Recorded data
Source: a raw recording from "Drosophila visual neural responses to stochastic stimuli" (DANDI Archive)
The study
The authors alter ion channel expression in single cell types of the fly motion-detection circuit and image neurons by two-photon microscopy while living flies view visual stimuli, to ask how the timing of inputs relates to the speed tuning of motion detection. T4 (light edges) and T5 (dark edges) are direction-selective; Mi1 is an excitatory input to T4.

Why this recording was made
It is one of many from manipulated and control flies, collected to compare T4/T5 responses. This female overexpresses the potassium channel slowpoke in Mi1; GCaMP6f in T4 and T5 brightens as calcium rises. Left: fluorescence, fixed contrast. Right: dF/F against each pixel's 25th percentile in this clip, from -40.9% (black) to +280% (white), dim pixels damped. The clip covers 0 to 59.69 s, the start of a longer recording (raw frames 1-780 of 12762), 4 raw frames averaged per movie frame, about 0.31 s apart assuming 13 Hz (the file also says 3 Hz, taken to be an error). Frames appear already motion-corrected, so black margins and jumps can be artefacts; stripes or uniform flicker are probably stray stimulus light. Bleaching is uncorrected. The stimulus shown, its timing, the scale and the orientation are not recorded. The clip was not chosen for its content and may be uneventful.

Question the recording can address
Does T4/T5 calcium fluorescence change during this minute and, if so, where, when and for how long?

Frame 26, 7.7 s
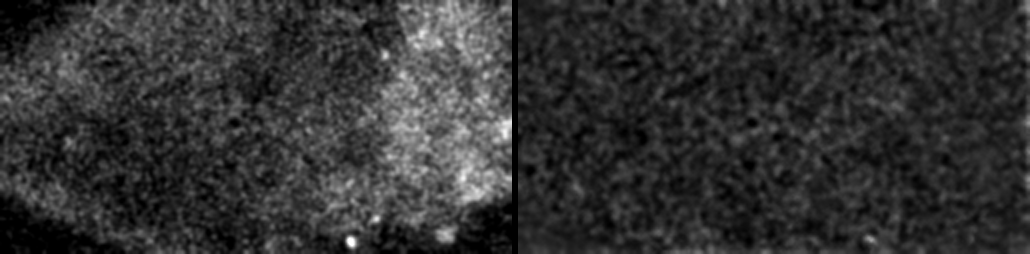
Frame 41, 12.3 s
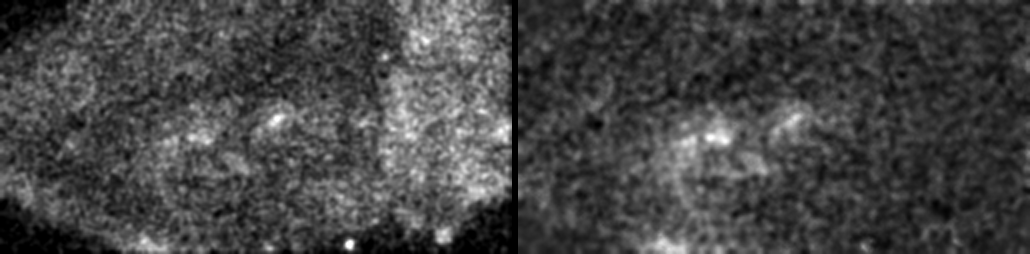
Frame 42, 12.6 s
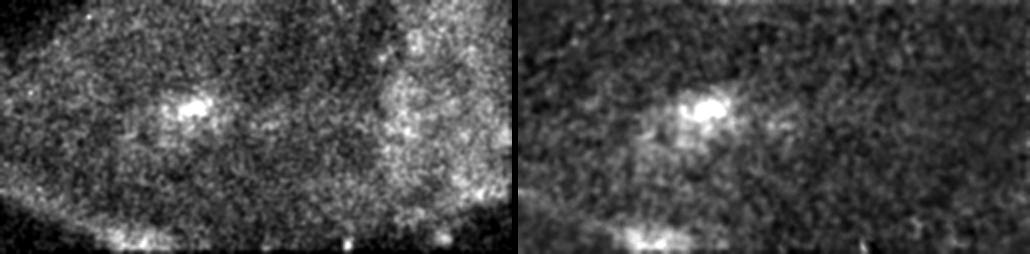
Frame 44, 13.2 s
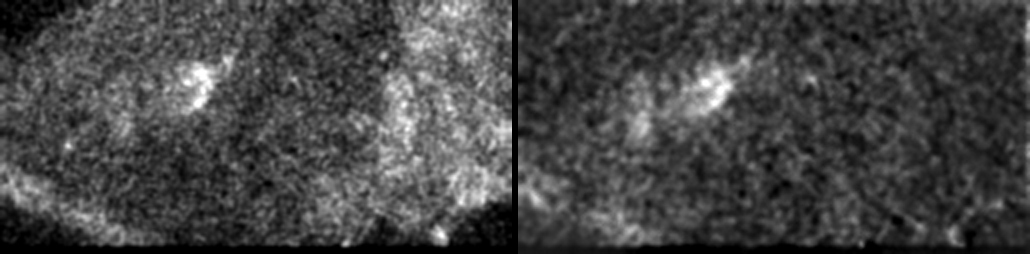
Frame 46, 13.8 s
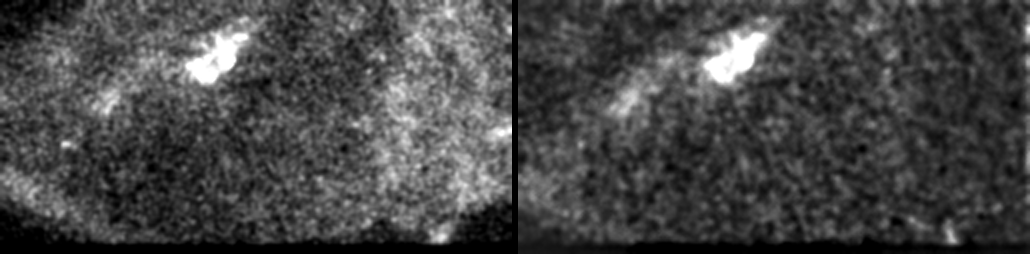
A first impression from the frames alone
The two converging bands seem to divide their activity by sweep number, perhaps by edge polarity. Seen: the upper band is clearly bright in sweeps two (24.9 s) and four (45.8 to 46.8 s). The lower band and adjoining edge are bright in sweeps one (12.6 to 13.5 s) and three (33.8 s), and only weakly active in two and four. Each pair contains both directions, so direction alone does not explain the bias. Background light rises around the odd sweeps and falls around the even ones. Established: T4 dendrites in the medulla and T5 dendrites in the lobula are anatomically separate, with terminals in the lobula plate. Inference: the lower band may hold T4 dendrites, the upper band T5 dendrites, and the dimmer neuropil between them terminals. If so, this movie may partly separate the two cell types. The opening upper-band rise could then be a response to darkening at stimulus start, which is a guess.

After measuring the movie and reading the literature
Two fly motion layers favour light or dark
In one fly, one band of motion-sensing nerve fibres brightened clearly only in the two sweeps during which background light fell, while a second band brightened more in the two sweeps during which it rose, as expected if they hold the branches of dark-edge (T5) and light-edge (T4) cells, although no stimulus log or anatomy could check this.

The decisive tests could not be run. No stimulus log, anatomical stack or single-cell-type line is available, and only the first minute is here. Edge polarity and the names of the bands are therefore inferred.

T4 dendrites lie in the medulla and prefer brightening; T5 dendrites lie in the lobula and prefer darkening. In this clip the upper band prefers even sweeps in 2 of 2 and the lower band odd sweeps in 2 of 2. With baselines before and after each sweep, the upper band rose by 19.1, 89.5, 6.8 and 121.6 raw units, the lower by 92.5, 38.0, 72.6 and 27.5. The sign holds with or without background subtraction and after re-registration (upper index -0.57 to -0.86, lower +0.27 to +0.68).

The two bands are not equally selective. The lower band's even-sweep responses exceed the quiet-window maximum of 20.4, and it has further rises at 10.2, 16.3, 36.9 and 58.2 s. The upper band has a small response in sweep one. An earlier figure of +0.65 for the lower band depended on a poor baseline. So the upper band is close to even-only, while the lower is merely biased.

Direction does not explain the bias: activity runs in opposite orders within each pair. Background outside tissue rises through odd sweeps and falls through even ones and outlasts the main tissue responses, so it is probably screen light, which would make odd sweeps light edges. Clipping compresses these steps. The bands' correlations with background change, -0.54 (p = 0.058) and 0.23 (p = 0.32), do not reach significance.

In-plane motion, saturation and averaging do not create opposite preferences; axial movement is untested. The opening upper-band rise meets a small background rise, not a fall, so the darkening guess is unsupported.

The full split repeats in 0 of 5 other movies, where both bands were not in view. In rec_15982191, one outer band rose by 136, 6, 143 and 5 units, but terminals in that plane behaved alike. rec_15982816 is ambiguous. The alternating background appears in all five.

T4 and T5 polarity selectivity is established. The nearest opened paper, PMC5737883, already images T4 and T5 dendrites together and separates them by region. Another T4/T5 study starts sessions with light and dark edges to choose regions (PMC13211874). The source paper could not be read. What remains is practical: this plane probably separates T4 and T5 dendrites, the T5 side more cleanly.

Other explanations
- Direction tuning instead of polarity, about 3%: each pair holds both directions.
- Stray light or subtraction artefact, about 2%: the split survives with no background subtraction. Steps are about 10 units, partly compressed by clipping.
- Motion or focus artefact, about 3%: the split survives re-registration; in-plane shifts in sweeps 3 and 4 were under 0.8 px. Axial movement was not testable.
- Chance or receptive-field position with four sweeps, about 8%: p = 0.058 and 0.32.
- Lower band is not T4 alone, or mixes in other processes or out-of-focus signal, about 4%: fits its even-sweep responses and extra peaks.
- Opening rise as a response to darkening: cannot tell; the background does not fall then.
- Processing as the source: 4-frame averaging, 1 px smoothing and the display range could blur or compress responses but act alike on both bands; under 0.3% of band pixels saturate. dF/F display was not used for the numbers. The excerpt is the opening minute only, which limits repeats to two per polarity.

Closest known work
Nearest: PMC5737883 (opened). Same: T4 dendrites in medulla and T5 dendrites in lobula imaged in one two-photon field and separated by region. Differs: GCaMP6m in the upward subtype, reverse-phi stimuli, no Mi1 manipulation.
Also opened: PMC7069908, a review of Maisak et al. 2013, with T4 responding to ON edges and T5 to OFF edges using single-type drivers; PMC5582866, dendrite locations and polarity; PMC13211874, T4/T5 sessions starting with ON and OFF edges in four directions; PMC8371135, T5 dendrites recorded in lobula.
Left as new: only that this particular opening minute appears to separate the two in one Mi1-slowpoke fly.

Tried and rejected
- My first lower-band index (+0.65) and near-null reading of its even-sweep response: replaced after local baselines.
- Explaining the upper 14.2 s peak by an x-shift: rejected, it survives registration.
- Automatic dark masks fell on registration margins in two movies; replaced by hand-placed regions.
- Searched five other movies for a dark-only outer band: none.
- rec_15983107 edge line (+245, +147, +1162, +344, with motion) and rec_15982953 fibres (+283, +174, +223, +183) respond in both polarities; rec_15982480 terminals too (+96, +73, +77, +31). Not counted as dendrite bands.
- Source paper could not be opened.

* * *

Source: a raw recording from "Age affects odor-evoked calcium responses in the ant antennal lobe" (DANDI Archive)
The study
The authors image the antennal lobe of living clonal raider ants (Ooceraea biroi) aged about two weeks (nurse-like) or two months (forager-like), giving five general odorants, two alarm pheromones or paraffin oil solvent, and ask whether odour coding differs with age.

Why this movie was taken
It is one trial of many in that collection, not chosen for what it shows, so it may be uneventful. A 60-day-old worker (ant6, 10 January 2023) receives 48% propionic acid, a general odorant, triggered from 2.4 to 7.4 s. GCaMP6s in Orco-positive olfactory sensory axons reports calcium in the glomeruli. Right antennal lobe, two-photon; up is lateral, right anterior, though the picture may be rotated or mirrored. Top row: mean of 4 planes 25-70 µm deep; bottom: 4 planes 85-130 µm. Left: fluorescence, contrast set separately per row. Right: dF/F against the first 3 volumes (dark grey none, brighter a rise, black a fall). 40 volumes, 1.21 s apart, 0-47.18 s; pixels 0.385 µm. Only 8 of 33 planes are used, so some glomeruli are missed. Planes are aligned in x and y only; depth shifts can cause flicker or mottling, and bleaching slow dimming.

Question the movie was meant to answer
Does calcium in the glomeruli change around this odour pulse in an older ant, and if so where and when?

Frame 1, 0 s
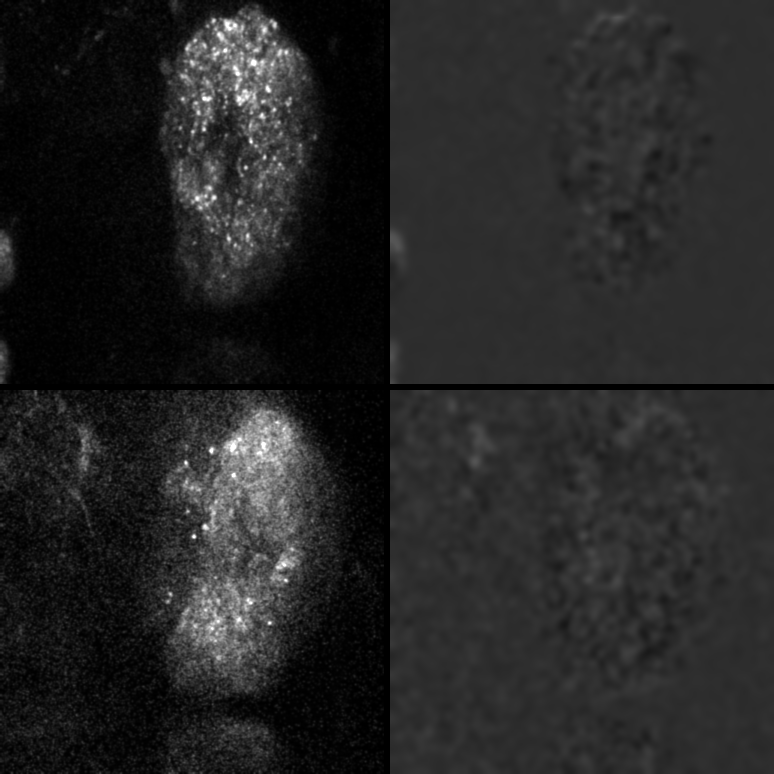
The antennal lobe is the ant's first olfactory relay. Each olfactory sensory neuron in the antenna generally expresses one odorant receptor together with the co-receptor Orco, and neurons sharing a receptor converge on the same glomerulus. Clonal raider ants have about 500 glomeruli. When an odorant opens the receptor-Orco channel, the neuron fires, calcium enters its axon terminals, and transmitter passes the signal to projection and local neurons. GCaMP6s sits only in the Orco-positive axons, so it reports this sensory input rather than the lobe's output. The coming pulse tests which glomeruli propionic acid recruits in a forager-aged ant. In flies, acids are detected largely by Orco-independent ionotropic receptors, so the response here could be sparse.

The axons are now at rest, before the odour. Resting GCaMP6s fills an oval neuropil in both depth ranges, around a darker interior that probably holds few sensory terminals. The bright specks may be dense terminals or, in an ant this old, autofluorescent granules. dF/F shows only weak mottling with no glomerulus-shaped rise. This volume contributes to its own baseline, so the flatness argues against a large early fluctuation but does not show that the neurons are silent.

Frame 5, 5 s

### ABOUT THIS TASK
Reproduce the data above exactly, but only from the line containing "Question the recording can address" through the line containing "Frame 46, 13.8 s". Omit all pictures.

### RESPONSE TO THE TASK
Question the recording can address
Does T4/T5 calcium fluorescence change during this minute and, if so, where, when and for how long?

Frame 26, 7.7 s
Frame 41, 12.3 s
Frame 42, 12.6 s
Frame 44, 13.2 s
Frame 46, 13.8 s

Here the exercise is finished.